Es ist an sich kein Kompliment, wenn man jemandem sagt, er habe ein Spatzenhirn. Wer allerdings um die Intelligenz und die Fähigkeiten von Vögeln weiss, könnte sich über eine solche Aussage sogar freuen. Besonders interessant für die Forschung sind in diesem Zusammenhang Brieftauben. Alleine schon deshalb, weil sie an Menschen gewohnt und handzahm sind. Es gibt unendlich viele Versuchsreihen, in denen Wissenschaftler untersucht haben, woran sich Brieftauben bei ihrem Flug orientieren. Vieles wurde vermutet und einiges wurde bewiesen. Zu hundert Prozent weiss man aber immer noch nicht, wie die Vögel jeweils den Heimweg finden. Eine Rolle spielen fast sicher der Stand der Sonne, der Erdmagnetismus, der Geruchssinn, das Gehör, aber auch die Orientierung an der Landschaft und an Gebäuden. Alles Faktoren und Fähigkeiten, die die Tauben wohl in Kombination nutzen. So finden sie auch dann noch den Weg, wenn etwas davon wegfällt.

Dass sich Brieftaubensportler für solche Forschungen besonders interessieren, liegt auf der Hand. Trotzdem: Allfällige Störungen bei Wettflügen können damit nur selten wirklich erklärt werden. Solange man nicht genau weiss, wie sich die Vögel orientieren, kann man auch nicht sagen, was sie aus dem Konzept bringt.

Es gibt noch viele andere erstaunliche Fähigkeiten, über die diese intelligenten Vögel verfügen.
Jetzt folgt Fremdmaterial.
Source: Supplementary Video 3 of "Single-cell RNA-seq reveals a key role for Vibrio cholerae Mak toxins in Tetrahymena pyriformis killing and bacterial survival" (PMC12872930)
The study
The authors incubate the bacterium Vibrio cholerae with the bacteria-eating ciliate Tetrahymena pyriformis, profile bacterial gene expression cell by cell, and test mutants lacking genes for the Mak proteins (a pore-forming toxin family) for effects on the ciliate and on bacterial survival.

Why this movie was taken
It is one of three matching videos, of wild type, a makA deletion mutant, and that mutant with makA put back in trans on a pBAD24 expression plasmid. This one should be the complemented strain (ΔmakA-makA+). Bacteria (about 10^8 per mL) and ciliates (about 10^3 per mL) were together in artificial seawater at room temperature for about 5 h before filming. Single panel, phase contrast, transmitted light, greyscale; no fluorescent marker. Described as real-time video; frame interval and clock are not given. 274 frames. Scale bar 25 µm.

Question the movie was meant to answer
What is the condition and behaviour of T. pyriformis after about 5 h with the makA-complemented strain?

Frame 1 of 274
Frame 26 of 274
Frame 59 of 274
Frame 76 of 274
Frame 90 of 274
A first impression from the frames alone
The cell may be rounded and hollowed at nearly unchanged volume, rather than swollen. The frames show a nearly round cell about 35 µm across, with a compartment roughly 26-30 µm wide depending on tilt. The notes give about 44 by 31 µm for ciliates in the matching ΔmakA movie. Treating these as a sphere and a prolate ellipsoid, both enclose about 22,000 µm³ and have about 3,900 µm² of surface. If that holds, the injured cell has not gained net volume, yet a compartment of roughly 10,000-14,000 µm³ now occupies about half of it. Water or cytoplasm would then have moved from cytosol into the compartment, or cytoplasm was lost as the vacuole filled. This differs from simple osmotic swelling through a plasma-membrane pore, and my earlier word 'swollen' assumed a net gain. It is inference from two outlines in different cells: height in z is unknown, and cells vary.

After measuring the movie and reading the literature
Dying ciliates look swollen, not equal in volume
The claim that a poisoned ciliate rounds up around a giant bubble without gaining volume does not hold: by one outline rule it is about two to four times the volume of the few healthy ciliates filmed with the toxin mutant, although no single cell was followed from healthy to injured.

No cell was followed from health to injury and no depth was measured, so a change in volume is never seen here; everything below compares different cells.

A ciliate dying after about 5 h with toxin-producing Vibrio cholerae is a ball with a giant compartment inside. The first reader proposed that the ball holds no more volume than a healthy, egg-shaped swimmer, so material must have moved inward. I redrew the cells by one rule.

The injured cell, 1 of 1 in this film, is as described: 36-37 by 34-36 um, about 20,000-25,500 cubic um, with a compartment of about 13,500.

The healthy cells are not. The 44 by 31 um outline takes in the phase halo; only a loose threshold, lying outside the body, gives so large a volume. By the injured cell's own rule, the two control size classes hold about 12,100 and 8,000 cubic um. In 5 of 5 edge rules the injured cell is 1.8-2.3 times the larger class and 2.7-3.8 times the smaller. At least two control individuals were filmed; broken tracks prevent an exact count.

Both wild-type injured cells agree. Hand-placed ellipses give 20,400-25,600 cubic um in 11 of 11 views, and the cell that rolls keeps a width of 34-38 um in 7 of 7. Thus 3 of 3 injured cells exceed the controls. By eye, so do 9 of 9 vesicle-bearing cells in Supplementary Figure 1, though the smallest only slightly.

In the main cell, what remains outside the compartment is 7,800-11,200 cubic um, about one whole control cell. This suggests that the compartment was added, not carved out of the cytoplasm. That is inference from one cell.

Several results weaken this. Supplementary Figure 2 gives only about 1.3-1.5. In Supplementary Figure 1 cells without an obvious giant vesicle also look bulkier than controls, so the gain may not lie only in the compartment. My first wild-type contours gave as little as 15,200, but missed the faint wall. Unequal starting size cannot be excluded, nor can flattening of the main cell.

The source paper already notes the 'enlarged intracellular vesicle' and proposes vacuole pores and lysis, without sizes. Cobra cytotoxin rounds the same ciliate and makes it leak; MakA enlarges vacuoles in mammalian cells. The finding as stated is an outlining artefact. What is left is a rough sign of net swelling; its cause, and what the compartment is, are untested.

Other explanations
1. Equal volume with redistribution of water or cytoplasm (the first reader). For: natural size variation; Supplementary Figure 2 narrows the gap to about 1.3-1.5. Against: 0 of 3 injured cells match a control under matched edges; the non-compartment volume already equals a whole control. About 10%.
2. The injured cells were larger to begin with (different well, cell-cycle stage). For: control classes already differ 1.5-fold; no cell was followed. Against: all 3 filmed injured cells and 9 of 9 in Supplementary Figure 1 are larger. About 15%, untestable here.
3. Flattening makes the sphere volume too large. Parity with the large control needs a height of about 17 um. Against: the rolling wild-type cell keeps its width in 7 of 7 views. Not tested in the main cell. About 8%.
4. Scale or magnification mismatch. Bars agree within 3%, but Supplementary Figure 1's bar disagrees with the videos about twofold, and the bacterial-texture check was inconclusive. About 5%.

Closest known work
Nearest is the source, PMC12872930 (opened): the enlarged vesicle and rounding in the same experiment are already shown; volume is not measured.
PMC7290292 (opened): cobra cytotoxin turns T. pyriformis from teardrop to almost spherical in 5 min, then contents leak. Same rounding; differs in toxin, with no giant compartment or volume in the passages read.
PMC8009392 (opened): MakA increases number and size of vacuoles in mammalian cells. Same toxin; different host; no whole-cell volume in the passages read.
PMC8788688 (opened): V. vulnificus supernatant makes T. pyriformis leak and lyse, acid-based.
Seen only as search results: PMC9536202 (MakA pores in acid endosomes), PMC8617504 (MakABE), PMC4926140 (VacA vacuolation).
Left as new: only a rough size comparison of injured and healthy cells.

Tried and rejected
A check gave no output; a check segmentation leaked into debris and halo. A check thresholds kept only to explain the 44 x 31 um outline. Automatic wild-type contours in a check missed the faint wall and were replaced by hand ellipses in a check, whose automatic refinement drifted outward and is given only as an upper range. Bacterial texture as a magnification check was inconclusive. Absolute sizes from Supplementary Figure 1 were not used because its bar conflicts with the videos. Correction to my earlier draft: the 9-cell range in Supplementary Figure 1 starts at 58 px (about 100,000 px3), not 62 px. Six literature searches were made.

Auch wenn ein Taubenhirn nur so gross wie eine Fingerspitze ist. Bereits in früheren Ausgaben der «Tierwelt» (Nr. 17 und 19/2012) haben wir über den Versuch des Neuseeländer Psychologen Damian Scarf berichtet, der Tauben im Rahmen seiner Masterarbeit das Zählen beibrachte. Zuerst lernten die Tauben bis drei zu zählen, was sie bald mit einer Sicherheit von bis zu 90 Prozent konnten.

Wie viele Viereckchen liegen da?
Die komplexeste Aufgabe bestand darin, von zwei Abbildungen mit einer unterschiedlichen Anzahl Viereckchen jene herauszupicken, auf der weniger Viereckchen zu sehen sind. Etwas, was auch ein Mensch nicht auf Anhieb kann. Sogar bei hohem Schwierigkeitsgrad trafen die Tauben bei diesem Experiment in 70 bis 90 Prozent der Fälle die richtige Wahl. Unsereins muss zählen, um die kleinere Anzahl Viereckchen mit Sicherheit angeben zu können. Da stellt sich die Frage: Zählt die Taube auch oder schätzt sie das Ergebnis?

Ebenfalls erforscht wurde, wie gut Tauben beobachten können. Dabei fand man heraus, dass sie Menschen voneinander unterscheiden können, sogar Gesichtsausdrücke erkennen, aber auch Buchstaben aus dem Alphabet. Sie schaffen es zudem, Bilder zu unterscheiden, zum Beispiel einen Monet von einem Picasso. Es heisst, dass sie sich bis zu 1800 verschiedene Bilder merken können.

Tauben erkennen Brustkrebs
Die neusten Forschungsergebnisse zu Tauben haben Wissenschaftler der US-amerikanischen Universitäten von Iowa und California letzten Herbst publiziert. Sie haben herausgefunden, dass Tauben durch Training krebsbefallene Zellen auf Röntgenbildern erkennen können. Konkret wurden die Vögel mit Futter dazu trainiert, Anzeichen von gut- oder bösartigem Gewebe auf Mammografie-Scans (Brustkrebsuntersuchung) und anderen Röntgenaufnahmen zu unterscheiden. Anfänglich hatten die Tiere Mühe damit, aber von Tag zu Tag steigerten sie ihre Trefferquoten. Innerhalb von 15 Tagen erhöhte sich die Trefferquote von 50 auf 85 Prozent. In einem Test mit vier Tauben lag der Wert sogar bei 99 Prozent. Damit waren die Ergebnisse so genau wie die eines Radiologen.

Es ist natürlich nicht vorgesehen, dass in Zukunft Brieftauben in den Labors die Röntgenbilder beurteilen. Die Ergebnisse dieser Forschung können jedoch unter anderem bei der Entwicklung von medizinischen Bildgebungs-, Bildverarbeitungs- und Bildanalyseprogrammen helfen.

Trainierte Tauben erkennen Krebszellen: Je nachdem, ob das Gewebe auf dem Bildschirm gut- oder bösartig ist, klicken sie auf den blauen oder gelben Balken.